◆ Records to process ◆
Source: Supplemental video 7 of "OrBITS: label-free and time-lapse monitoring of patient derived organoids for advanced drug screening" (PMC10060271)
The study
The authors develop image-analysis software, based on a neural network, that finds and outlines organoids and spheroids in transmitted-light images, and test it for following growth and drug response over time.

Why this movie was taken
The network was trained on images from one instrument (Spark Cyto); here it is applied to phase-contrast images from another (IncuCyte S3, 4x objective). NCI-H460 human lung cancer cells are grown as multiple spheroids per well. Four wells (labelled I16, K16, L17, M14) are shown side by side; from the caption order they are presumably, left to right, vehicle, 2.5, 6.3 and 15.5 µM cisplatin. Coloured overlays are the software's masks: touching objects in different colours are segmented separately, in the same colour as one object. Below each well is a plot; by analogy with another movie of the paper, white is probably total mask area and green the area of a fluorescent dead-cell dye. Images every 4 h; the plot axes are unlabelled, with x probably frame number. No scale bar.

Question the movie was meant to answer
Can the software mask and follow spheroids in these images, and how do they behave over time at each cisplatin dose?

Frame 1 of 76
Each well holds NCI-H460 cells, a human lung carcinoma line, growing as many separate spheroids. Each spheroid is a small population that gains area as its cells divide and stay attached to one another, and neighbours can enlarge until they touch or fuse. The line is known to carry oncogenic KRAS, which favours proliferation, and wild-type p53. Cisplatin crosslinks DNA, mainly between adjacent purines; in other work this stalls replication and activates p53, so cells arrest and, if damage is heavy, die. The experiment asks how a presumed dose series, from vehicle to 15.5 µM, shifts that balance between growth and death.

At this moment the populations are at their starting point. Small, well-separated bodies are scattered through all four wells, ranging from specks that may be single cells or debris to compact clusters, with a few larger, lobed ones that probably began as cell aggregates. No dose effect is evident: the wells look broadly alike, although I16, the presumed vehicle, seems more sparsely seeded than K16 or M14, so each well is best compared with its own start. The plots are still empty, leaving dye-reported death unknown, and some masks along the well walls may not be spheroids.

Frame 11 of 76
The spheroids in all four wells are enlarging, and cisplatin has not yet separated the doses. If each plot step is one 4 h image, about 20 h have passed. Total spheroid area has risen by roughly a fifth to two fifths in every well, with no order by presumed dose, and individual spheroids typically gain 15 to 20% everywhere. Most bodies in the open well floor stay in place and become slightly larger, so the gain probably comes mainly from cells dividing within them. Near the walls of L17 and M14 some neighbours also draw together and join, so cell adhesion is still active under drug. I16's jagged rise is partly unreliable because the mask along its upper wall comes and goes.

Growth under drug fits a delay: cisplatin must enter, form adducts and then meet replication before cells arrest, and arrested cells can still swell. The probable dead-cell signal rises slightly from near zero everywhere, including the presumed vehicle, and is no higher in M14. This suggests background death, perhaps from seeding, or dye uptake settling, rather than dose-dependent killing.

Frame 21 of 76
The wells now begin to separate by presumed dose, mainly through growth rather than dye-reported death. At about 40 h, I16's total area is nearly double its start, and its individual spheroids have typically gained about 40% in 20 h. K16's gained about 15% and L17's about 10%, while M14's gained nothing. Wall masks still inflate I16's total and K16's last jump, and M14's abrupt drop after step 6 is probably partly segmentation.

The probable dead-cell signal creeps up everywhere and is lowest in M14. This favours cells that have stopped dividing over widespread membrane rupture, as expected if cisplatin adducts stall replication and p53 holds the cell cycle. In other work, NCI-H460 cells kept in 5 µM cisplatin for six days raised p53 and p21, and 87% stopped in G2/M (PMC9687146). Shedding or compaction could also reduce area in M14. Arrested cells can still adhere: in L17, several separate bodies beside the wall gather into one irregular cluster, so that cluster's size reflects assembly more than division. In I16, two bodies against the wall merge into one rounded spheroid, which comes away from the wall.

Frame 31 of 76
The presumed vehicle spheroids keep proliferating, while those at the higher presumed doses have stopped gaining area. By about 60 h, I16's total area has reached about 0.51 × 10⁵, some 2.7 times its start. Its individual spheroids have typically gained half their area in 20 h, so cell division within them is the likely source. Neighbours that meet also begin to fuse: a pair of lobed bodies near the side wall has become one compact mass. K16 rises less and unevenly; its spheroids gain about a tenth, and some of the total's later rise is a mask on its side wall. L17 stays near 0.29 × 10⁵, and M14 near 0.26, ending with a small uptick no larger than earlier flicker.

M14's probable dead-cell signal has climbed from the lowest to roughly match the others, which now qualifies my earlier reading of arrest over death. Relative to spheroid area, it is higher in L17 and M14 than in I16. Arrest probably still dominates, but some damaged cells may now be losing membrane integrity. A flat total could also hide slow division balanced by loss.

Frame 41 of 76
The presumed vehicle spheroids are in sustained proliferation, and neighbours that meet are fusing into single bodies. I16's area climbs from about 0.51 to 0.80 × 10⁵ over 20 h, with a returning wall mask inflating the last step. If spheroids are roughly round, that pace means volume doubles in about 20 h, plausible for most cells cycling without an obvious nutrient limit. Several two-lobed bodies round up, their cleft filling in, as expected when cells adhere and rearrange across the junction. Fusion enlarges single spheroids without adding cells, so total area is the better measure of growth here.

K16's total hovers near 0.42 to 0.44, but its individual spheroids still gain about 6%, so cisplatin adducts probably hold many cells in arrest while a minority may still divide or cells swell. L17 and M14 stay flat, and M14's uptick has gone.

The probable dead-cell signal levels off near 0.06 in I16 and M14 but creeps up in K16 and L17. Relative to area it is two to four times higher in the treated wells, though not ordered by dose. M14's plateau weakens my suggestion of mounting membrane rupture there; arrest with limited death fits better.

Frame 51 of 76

◆ Task brief ◆
Across the listing above, find all lines where the word "organoids" is present and copy them.

◆ Written solution ◆
Source: Supplemental video 7 of "OrBITS: label-free and time-lapse monitoring of patient derived organoids for advanced drug screening" (PMC10060271)
The authors develop image-analysis software, based on a neural network, that finds and outlines organoids and spheroids in transmitted-light images, and test it for following growth and drug response over time.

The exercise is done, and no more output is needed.